Aim of the task: The lines you return should be those containing the string "plus", taken from the data below.

Data records

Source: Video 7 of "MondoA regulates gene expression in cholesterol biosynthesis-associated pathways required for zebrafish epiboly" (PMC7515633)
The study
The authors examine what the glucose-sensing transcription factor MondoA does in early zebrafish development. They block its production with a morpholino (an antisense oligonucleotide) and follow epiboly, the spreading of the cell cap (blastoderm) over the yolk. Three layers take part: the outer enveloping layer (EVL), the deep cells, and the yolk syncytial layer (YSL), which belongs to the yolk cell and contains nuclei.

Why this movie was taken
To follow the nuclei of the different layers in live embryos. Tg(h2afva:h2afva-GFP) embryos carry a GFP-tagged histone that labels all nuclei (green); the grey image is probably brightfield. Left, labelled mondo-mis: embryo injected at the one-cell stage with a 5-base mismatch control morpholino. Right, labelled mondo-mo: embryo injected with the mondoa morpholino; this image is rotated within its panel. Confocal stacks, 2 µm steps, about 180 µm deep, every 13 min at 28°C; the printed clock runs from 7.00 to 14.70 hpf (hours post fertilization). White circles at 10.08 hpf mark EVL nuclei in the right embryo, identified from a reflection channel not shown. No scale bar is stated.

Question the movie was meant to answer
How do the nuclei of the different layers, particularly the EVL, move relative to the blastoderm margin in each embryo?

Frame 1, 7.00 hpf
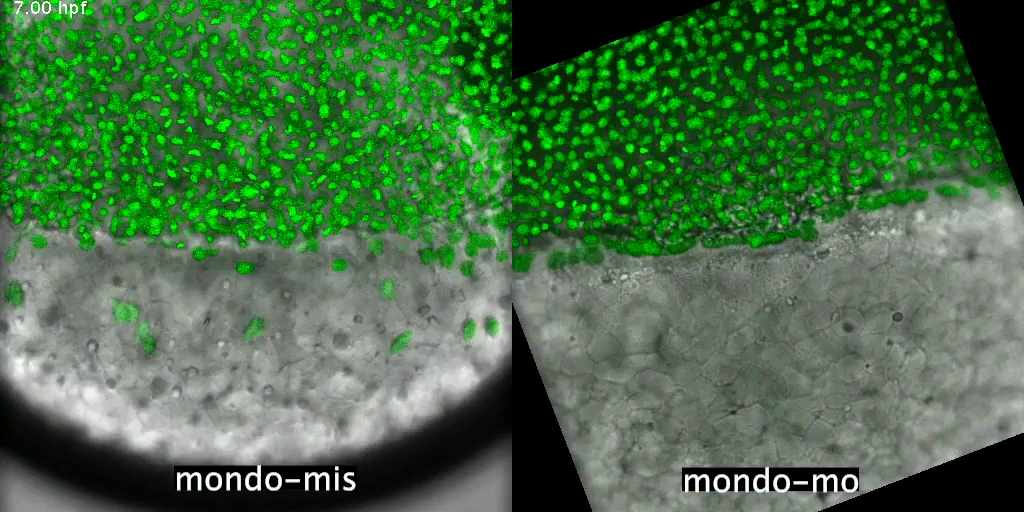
Epiboly here is the joint spreading of three layers over one huge yolk cell. In zebrafish generally, the EVL, a thin epithelial sheet, is sealed at its rim to the YSL. Actomyosin in the YSL tows that rim toward the vegetal pole, while yolk microtubules help carry YSL nuclei and deep cells thin and spread by intercalating. Blocking MondoA tests whether this coupled advance needs it. Because histone-GFP labels every nucleus, layers must be told apart by nuclear size, position and movement.

At 7.00 hpf, normally mid-gastrulation, the control blastoderm ends in a dense front of small nuclei, mostly deep cells. Beyond it, larger, paler nuclei lie scattered over otherwise bare yolk, some well toward the vegetal side; these are probably external YSL nuclei already ahead of the deep-cell margin. In the morphant, large, often elongated nuclei, probably also YSL, are instead crowded in a band along the margin, with none visible on the yolk beyond. Their distribution therefore already differs, although a single frame cannot say whether they failed to advance or the embryo is simply delayed. The morphant's vegetal pole is out of view, so epiboly progress cannot be compared directly, and EVL nuclei cannot yet be picked out with confidence in either embryo.

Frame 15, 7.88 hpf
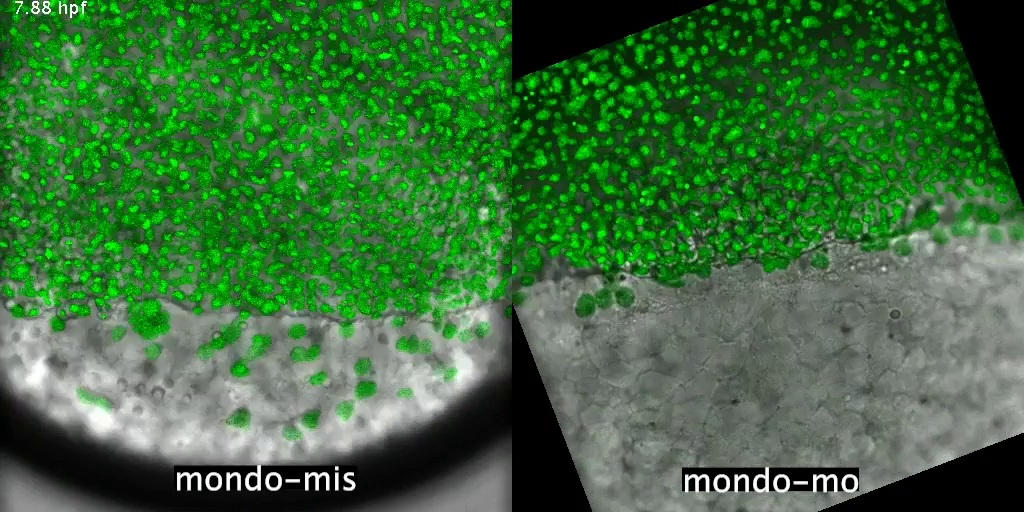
The control blastoderm keeps spreading steadily vegetalward, with its probable external YSL nuclei still leading. The deep-cell front covers about a third of the yolk visible below it at 7.00 hpf, and the leading YSL nuclei move ahead of it at least as fast. More YSL nuclei now lie beyond the front, apparently emerging from the margin. YSL nuclei become postmitotic before epiboly begins (PMC12912265), so redistribution is likelier than proliferation. Yolk microtubules and the advancing YSL probably carry them. From 7.44 hpf one large, lobed mass, about three times the area of a single YSL nucleus, sits at the front and travels with it. It is probably a cluster of YSL nuclei, so these nuclei can clump during normal epiboly.

The morphant margin also advances, but beside almost stationary yolk granules it covers only about a third of the control's distance, if both panels share a scale. Its large marginal nuclei turn from elongated to rounder, and a small group on one flank now sits just beyond the front, yet most remain at the margin. Epiboly is therefore slowed rather than blocked here. Small nuclei become denser near this margin, perhaps because deep cells arrive faster than the edge advances, or involute beneath it. EVL nuclei remain indistinguishable, so whether the EVL itself lags is unresolved.

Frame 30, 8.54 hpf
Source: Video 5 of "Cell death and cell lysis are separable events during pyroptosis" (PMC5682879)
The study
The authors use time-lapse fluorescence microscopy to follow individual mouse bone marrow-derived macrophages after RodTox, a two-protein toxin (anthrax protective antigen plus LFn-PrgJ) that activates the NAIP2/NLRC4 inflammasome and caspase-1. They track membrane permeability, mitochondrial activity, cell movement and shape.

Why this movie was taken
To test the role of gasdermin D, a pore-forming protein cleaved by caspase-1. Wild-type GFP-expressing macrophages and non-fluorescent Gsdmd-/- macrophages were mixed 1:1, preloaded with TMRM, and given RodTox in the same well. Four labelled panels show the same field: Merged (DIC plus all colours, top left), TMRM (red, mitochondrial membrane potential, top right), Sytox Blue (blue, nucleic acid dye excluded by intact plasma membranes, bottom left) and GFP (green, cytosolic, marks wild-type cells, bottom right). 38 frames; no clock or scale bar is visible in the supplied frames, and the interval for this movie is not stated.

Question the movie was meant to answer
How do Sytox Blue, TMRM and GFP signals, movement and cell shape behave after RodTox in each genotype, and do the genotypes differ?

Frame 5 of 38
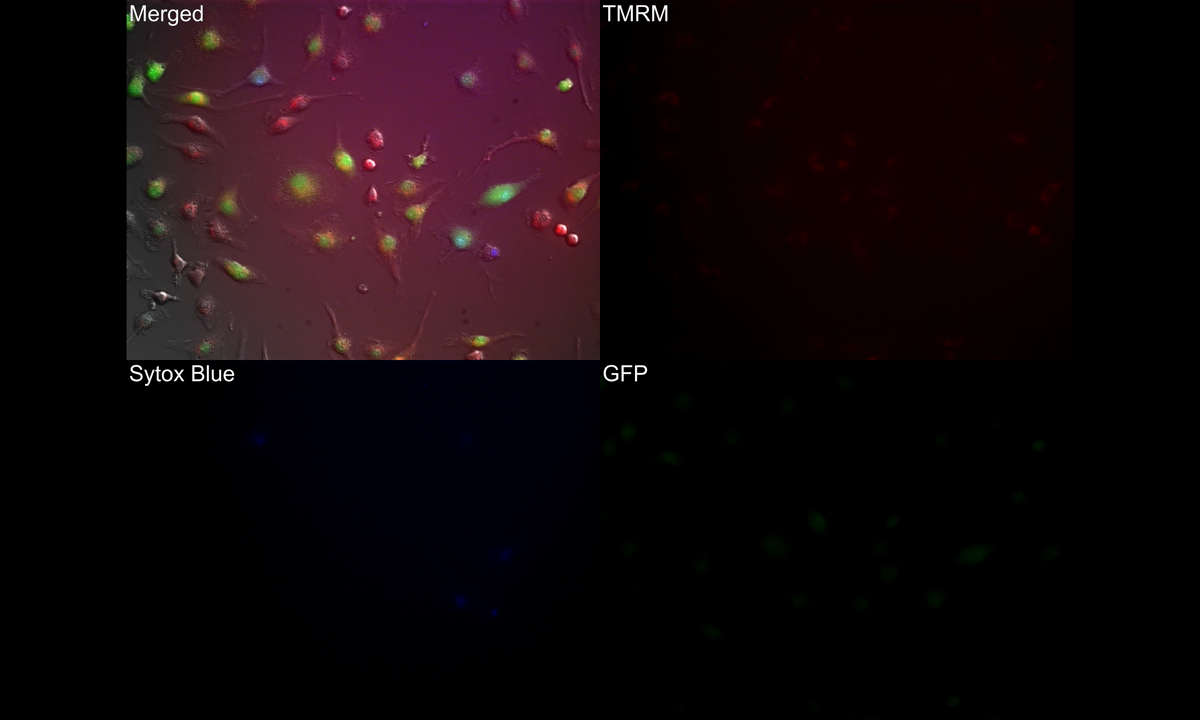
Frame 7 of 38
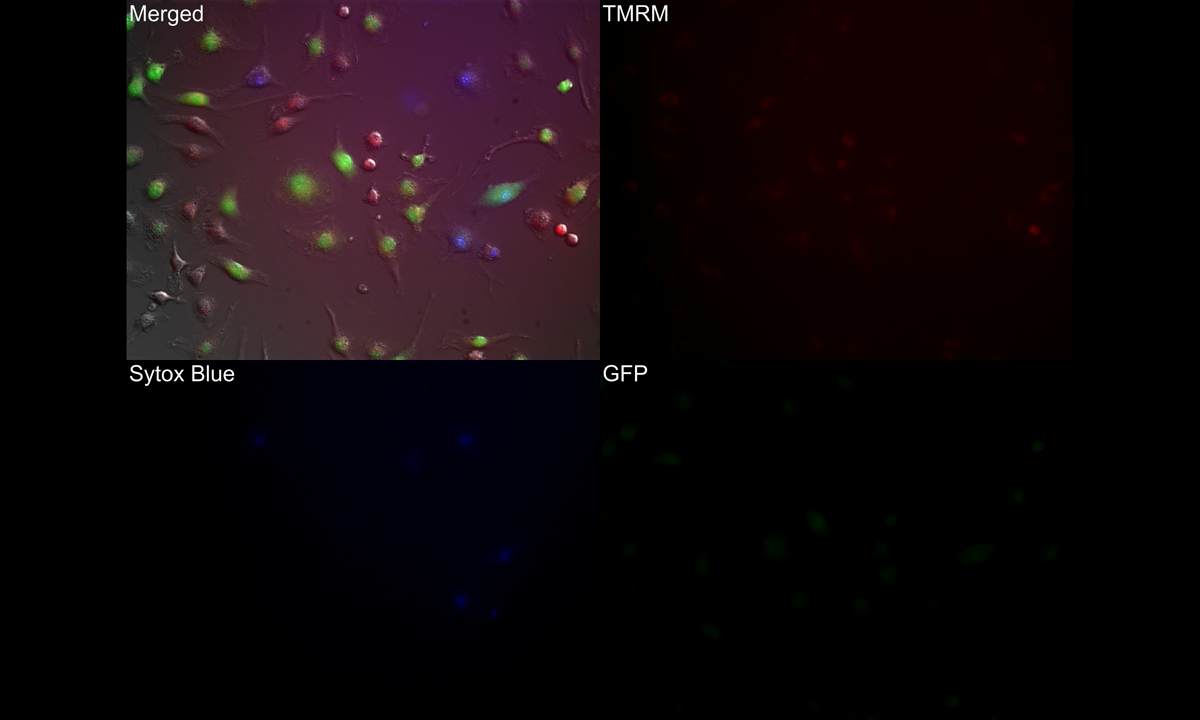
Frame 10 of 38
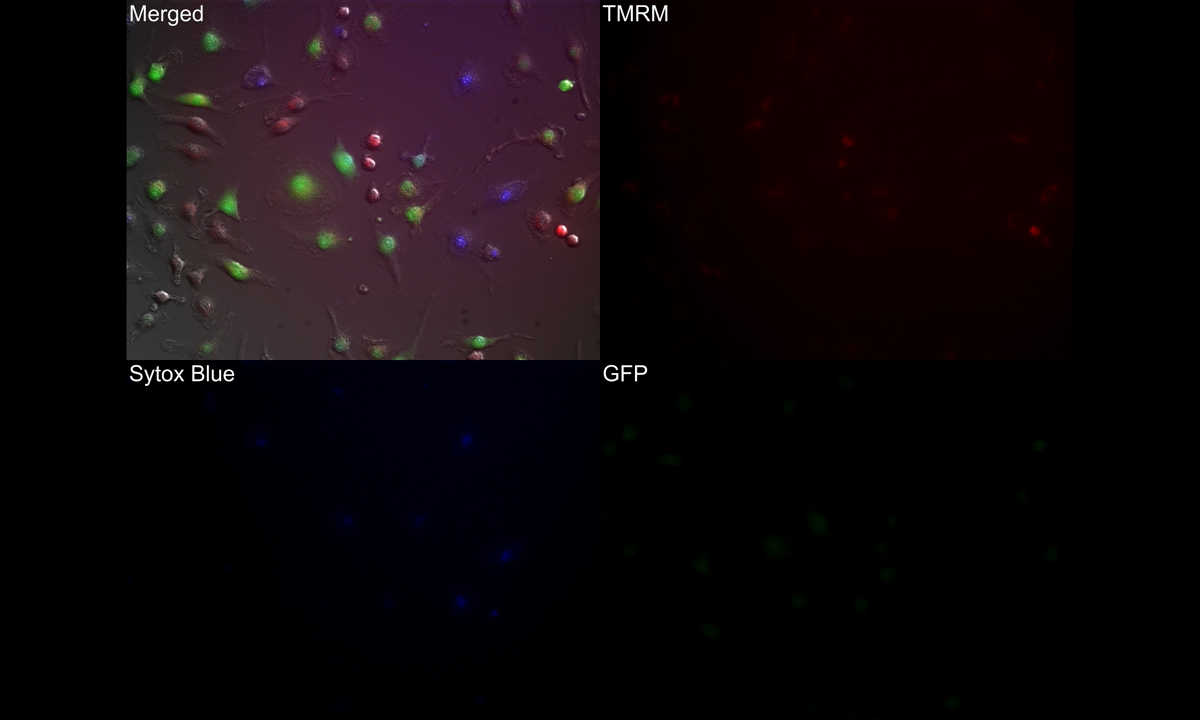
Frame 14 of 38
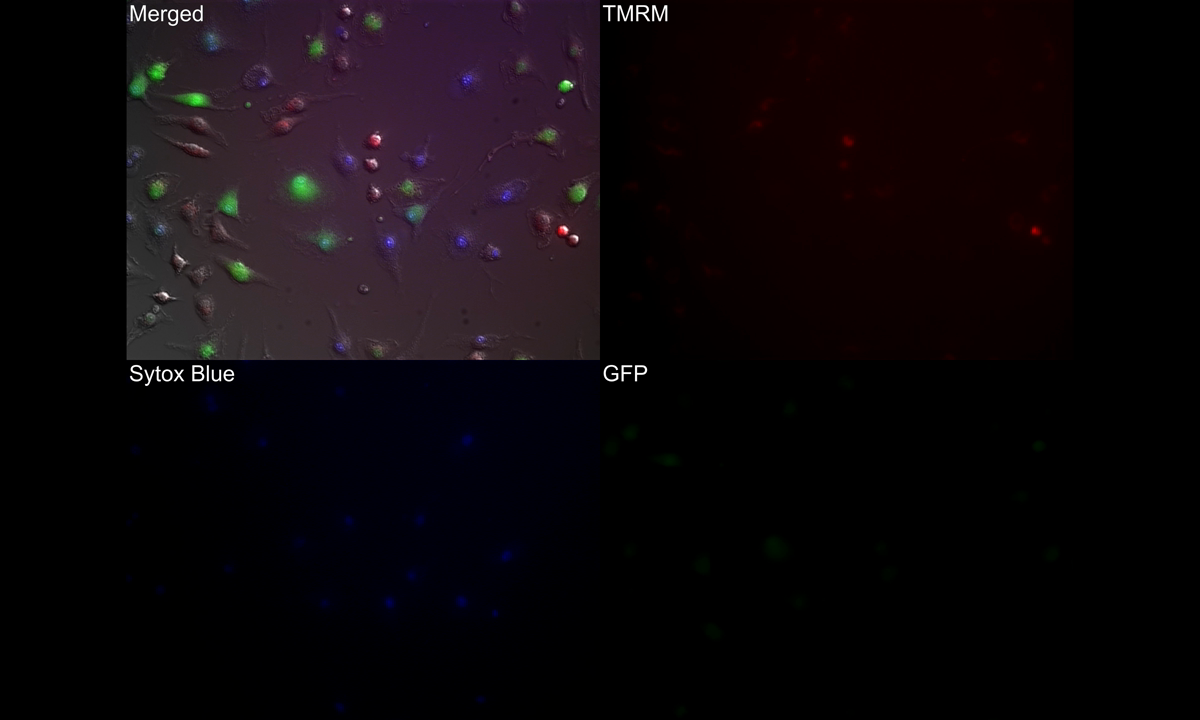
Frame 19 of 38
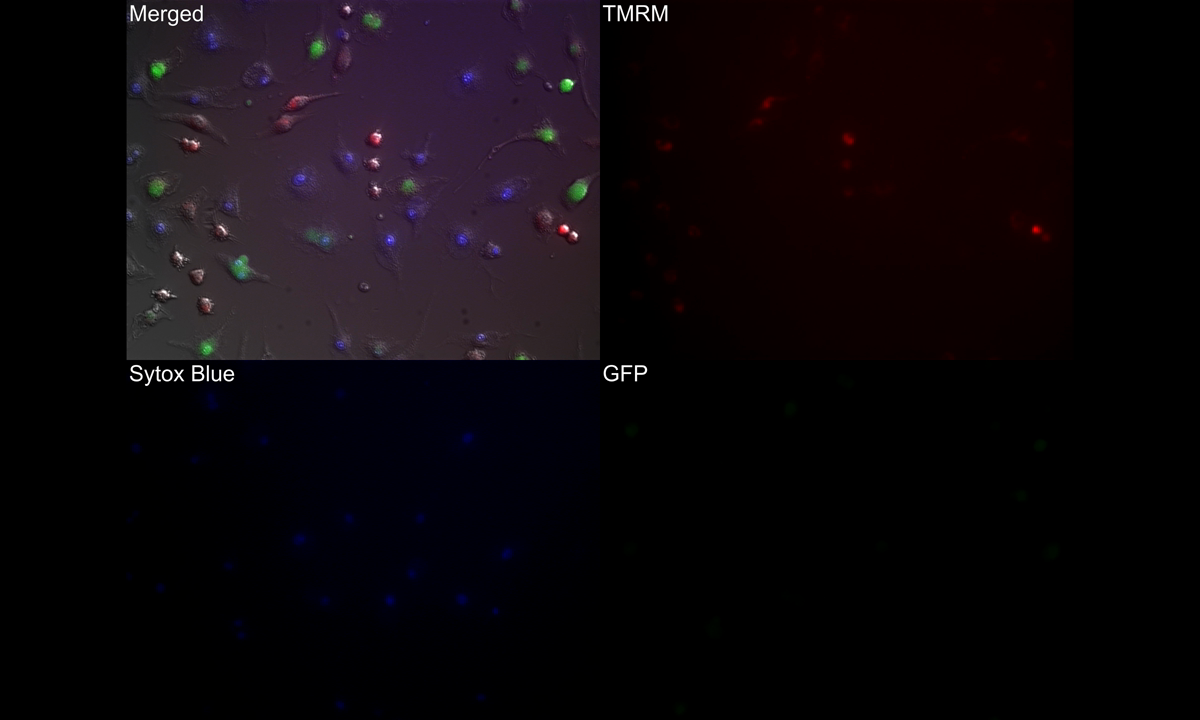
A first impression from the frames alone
The knockouts singled out for an early TMRM rise are the same three that later lose TMRM. Seen: one cell of the adjoining pair is already brighter by frames 5-7. By frame 10 the notes single out the pair and the trio's end cell as brightened. These three are the only knockouts reported to lose most TMRM (end cell about frames 29-34, pair about 34-38), and most later-rising knockouts are still bright at the end. Inference: the rise may start a timed, two-phase programme, with gain of signal, a long plateau, then mitochondrial failure. If so, the bright contracted knockouts at the end are not resistant but earlier in the same sequence. The end cell falls before the pair although one pair cell rose first, so any timer is loose. All three were rounded at the start, so starting shape is a confounder.

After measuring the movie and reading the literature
Dye fades first in some early-brightening knockouts
Of 17 gasdermin D-deficient macrophages that brightened with a mitochondrial dye, three later faded; two of these had brightened early and one at an ordinary time, so an early rise is linked to fading in this one movie but does not fix when it happens.

The tests that would decide this cannot be run: longer recording, rounded knockouts without toxin, a caspase reporter, or a second TMRM movie (none of four has one). What follows is three falling cells in one field.

Macrophages without gasdermin D cannot die by the usual pore, but many here round up, shrink and bleb, and their mitochondrial dye brightens. The first reader proposed that the three earliest to brighten are the three that later fade.

The fading is real. Three of 17 brightening knockouts fall to 8-16% of peak; the other 14 stay at 85-100%. Neighbours keep brightening and empty spots are flat, so this is not bleaching.

The early rise holds for 2 of 3. The trio's top cell and the pair's left cell reach half-rise at frame 13, but the pair's right cell only at frame 22; at frame 10 it reads 23 against its neighbour's 105. Yet the pair ends together. One gentle early riser never fades.

Is the link only because early risers are watched longest? Comparing each faller with cells that had already risen by then, fallers still rose earlier (p = 0.007 or 0.014; 0.010-0.067 if one pair cell is dropped). All falls came 15-20 frames after half-rise, unlikely under a constant chance (p = 0.002). These tests are post hoc and treat neighbours as independent. Against a strict timer, 4 of 7 cells followed 15 frames had not fallen. Ten of the 14 unfaded cells were watched for less than that, so their fate is unknown.

Rise need not cause fall: earlier activation or poor starting health could bring both forward. The fallers have the three highest DIC edge scores at frame 1 among 12 cells, so starting shape is not excluded, although the trio's other compact cells rose late and stayed bright.

'Mitochondrial failure' is also unproven. Faded knockouts return to about their starting level (12-16), not the 1-3 of dead wild-type cells. The pair takes up no Sytox; the trio cell shows a faint late signal.

The source paper reports a 'transient increase' and suggests apoptosis, while stating that TMRM was not lost. Its Figure 6b nevertheless plots rises and falls; S1 and S2 do not show TMRM. PMC7190276 reports potential loss in Gsdmd-/- cells within 30 minutes. What is left as new is small: a rough lag, a loose association, and a warning that the recording is too short to call bright cells resistant.

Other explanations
1. Common cause: some cells were activated, or were unhealthy, earlier, so both rise and fall come early without the rise causing anything. Fits the 3 of 17; cannot be separated from a timer here. About 45%, overlapping the best explanation.
2. Starting shape. I first thought this was excluded. FOR: the three fallers have the three highest DIC edge scores at frame 1 among 12 cells measured (25-34 against 3-16). AGAINST: trio middle and bottom look compact at frame 1, score 11-12, half-rise at 30 and 26, and do not fall. The score is affected by uneven light and neighbours. Not excluded; about 30% as a contributor.
3. Shared local cue or sister-cell lineage for the pair. FOR: they end together despite different rises. AGAINST: one pair only; left declines first. About 25%.
4. Loss of only the extra signal, refocus or dye redistribution, not full depolarisation. FOR: end level equals starting level, above dead WT. AGAINST: cells are still compact. About 25%.
5. Observation-time bias alone. FOR: ten of 14 were watched under 15 frames after half-rise. AGAINST: the risk-set and constant-chance tests. About 15%.
6. Bleaching, illumination or tracking artefact. AGAINST: neighbours still rise, empty spots flat, fall visible by eye. Under 5%.

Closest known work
Nearest: PMC5682879 itself (opened): same movie; reports the transient rise and plots falls in Fig. 6b. Left as new: only the per-cell lag, the follow-up limit and the onset association (3 falls).
Nearest other: PMC7190276 (opened passages): Gsdmd-/- BMDMs lose mitochondrial potential by 30 min after inflammasome activation, and Bid is required for the mitochondrial damage. Same endpoint; poly(dA:dT), MitoTracker at 30/60 min; no prior rise in the passages read.
- PMC6505044 (opened passages): caspase-1 to Bid-caspase-9-caspase-3 apoptosis without GSDMD; TMRM by flow cytometry.
- PMC6294780 (opened passages): GSDMD-/- cells keep TMRM after LPS transfection during imaging; different inflammasome.
- PMC7408007 (opened; searched terms found no TMRM passage): caspase-1/8 to caspase-3/7 when GSDMD is impaired.
- PMC5542441, PMC5830643 (abstracts only): caspase-8 apoptosis below NLRC4.

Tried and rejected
- Simple centroid tracking of pair right: replaced by the two-Gaussian fit.
- 'All three rose early': rejected, 2 of 3.
- Observation-time bias as the whole reason: my first reading, made unlikely by the risk-set test.
- Starting roundness excluded: my first reading, withdrawn after the DIC score.
- Global dimming or bleaching: rejected.
- WT-like permeabilisation as cause of the fall: no Sytox gain in the pair; the trio top cell has a faint late signal (8 against 26-47 in dead WT) appearing as its TMRM finishes falling, which goes against the paper's 'not permeable' for 1 cell.
- Repeat in other movies: no TMRM.
- Searches for a TMRM rise before depolarisation and for neighbour synchrony gave no closer match.

Your solution:
The authors use time-lapse fluorescence microscopy to follow individual mouse bone marrow-derived macrophages after RodTox, a two-protein toxin (anthrax protective antigen plus LFn-PrgJ) that activates the NAIP2/NLRC4 inflammasome and caspase-1. They track membrane permeability, mitochondrial activity, cell movement and shape.
To test the role of gasdermin D, a pore-forming protein cleaved by caspase-1. Wild-type GFP-expressing macrophages and non-fluorescent Gsdmd-/- macrophages were mixed 1:1, preloaded with TMRM, and given RodTox in the same well. Four labelled panels show the same field: Merged (DIC plus all colours, top left), TMRM (red, mitochondrial membrane potential, top right), Sytox Blue (blue, nucleic acid dye excluded by intact plasma membranes, bottom left) and GFP (green, cytosolic, marks wild-type cells, bottom right). 38 frames; no clock or scale bar is visible in the supplied frames, and the interval for this movie is not stated.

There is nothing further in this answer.